Content starts
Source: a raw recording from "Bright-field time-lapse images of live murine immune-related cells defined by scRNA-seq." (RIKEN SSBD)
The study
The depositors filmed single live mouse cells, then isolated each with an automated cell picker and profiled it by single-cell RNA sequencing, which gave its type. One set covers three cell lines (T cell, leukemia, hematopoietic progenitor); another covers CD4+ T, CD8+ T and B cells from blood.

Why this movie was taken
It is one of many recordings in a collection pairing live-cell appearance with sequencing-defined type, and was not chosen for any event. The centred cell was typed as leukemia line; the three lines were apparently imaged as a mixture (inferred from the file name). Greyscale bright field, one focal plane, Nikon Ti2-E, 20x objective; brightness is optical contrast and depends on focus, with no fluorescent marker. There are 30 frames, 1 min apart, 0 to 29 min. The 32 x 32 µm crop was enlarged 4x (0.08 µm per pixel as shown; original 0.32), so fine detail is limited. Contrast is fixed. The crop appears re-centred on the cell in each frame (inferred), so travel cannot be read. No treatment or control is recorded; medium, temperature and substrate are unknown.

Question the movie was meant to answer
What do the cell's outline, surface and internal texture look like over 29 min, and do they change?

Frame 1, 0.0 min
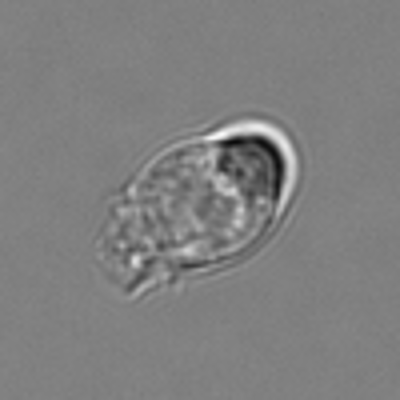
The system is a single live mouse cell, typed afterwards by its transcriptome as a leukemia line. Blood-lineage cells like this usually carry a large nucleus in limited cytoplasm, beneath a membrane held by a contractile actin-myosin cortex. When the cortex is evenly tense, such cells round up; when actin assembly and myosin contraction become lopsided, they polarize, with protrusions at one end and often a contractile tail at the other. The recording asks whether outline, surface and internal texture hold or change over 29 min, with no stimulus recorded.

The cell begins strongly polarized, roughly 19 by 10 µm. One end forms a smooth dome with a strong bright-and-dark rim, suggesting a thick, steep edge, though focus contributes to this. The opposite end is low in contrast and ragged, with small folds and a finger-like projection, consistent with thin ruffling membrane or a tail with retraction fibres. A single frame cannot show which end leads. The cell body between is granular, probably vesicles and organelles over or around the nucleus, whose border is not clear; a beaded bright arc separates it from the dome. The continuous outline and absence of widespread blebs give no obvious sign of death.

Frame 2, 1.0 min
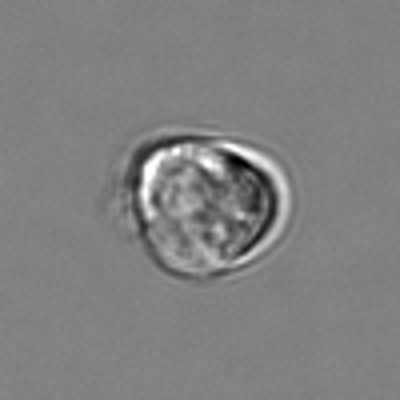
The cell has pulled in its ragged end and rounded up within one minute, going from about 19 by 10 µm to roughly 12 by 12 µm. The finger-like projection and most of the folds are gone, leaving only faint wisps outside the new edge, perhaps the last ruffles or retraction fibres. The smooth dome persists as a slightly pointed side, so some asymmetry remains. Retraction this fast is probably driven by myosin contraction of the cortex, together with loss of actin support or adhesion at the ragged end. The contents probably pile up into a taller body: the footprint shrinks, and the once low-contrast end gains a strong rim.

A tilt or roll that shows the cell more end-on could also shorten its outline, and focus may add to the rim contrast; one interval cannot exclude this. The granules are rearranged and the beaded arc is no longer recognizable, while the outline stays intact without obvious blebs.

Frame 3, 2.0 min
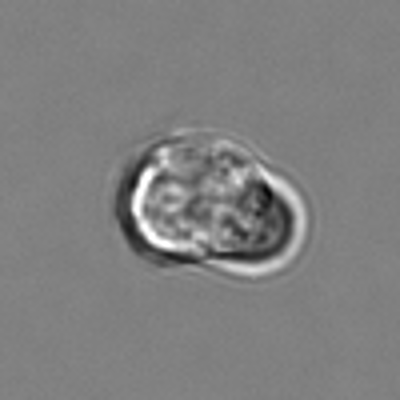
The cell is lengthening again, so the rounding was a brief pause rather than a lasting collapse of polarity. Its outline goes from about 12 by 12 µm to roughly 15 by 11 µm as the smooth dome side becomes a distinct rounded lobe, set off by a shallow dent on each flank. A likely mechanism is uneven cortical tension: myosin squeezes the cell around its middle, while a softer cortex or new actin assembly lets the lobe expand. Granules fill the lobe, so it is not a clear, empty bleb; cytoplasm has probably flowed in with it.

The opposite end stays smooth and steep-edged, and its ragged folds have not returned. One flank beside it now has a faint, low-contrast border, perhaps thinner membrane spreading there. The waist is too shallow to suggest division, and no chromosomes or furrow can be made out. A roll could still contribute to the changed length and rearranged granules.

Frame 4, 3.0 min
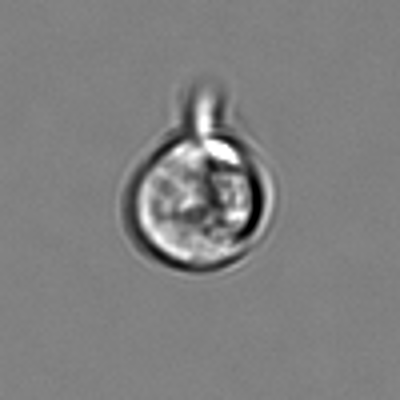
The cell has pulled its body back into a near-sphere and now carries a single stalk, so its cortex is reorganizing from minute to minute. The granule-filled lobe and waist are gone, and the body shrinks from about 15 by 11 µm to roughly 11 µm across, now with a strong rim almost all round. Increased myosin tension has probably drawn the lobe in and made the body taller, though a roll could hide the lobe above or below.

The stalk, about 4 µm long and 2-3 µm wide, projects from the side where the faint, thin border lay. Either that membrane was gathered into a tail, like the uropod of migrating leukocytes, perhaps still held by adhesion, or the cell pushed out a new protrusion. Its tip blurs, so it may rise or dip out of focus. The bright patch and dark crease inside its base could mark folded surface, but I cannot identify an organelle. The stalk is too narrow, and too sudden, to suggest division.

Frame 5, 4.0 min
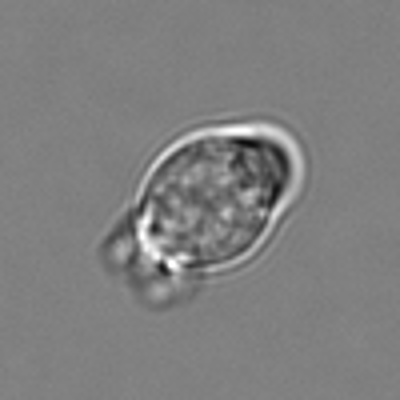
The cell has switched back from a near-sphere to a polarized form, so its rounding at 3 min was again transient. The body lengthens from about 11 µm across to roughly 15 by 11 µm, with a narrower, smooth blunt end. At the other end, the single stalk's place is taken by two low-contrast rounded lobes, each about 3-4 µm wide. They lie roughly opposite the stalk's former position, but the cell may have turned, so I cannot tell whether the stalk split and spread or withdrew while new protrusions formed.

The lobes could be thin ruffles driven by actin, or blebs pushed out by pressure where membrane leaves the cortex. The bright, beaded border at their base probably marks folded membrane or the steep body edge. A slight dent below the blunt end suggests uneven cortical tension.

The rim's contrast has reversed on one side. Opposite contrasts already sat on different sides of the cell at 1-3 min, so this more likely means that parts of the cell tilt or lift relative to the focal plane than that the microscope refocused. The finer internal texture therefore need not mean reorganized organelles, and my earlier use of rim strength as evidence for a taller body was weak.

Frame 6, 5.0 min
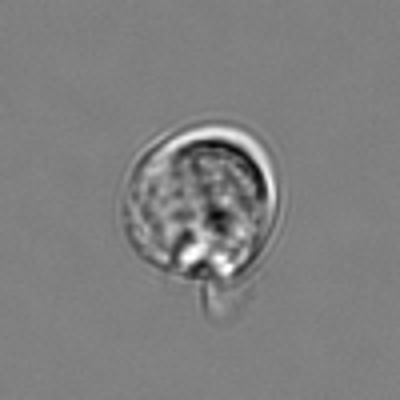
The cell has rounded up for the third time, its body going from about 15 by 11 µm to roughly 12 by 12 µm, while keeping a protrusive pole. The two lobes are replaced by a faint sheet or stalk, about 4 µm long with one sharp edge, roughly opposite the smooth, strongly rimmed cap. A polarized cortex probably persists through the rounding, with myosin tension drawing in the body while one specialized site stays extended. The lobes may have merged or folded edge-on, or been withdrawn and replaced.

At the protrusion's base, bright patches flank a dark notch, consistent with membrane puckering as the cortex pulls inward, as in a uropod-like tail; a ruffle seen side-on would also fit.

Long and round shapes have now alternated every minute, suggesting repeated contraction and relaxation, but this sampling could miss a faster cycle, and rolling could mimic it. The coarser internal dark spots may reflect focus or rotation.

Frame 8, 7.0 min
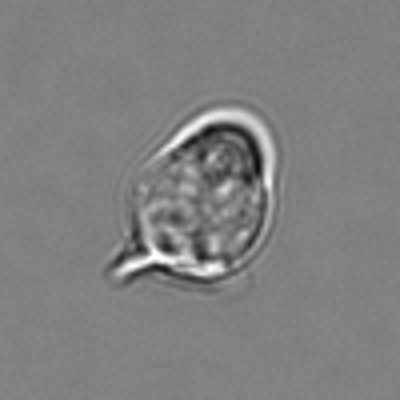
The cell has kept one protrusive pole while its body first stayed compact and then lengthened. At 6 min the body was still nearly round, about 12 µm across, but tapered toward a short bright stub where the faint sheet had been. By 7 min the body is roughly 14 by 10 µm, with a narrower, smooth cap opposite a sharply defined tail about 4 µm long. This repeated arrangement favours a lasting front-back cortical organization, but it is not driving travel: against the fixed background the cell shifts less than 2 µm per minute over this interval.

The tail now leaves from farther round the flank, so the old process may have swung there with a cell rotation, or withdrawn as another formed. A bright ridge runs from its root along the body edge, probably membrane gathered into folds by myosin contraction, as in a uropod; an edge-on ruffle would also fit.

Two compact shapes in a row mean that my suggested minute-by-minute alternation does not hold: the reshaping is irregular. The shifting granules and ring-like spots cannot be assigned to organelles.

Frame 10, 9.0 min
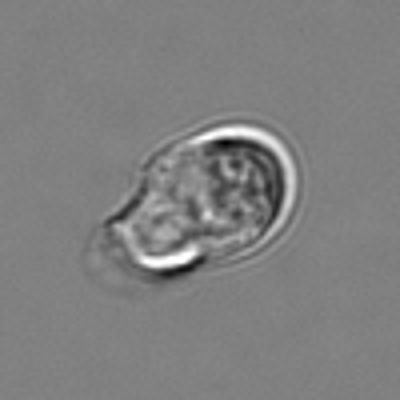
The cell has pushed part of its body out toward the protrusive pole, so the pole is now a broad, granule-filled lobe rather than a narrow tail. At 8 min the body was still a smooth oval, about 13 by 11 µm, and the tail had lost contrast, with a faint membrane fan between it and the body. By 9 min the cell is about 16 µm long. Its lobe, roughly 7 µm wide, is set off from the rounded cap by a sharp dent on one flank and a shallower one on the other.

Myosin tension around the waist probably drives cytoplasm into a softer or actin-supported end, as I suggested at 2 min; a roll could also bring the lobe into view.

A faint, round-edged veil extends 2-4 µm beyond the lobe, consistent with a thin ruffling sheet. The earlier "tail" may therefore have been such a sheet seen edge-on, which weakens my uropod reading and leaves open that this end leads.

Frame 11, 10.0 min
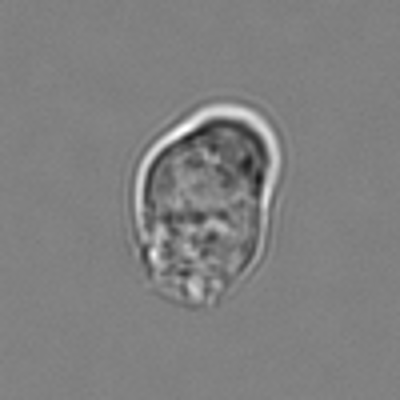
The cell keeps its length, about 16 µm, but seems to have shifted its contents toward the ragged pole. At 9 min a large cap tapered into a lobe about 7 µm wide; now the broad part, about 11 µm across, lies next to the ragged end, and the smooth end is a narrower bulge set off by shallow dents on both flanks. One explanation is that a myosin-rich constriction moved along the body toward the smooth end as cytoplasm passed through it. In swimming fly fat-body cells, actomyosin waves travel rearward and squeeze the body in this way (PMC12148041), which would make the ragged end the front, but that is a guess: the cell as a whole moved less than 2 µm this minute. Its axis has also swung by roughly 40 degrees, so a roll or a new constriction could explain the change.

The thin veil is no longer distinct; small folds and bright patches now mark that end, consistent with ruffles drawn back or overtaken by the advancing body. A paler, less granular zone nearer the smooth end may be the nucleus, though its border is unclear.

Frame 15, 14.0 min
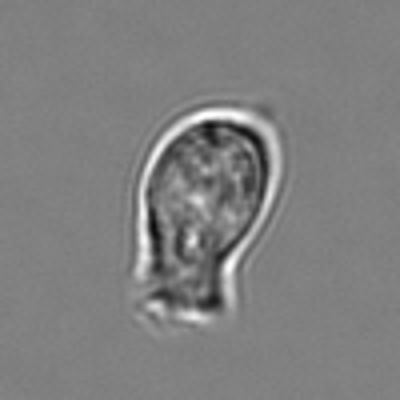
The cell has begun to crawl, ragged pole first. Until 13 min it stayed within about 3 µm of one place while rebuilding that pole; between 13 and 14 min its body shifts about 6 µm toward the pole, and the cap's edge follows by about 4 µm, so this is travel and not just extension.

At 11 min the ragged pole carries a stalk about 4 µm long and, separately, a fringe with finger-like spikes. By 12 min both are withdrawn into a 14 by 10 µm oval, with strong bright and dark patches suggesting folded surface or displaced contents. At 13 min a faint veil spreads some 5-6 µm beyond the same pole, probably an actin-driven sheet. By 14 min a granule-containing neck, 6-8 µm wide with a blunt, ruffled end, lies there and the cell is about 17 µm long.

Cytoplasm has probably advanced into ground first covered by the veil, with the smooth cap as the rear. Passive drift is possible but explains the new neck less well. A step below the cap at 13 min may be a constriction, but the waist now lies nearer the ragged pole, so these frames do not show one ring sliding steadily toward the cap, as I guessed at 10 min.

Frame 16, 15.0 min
Content ends
**Task statement**: The lines above starting at the one that holds "Frame 1, 0.0 min" and ending at the one that holds "The system is" are to be written out exactly, ends included, and no pictures are to be copied.

**Task response**:
Frame 1, 0.0 min
The system is a single live mouse cell, typed afterwards by its transcriptome as a leukemia line. Blood-lineage cells like this usually carry a large nucleus in limited cytoplasm, beneath a membrane held by a contractile actin-myosin cortex. When the cortex is evenly tense, such cells round up; when actin assembly and myosin contraction become lopsided, they polarize, with protrusions at one end and often a contractile tail at the other. The recording asks whether outline, surface and internal texture hold or change over 29 min, with no stimulus recorded.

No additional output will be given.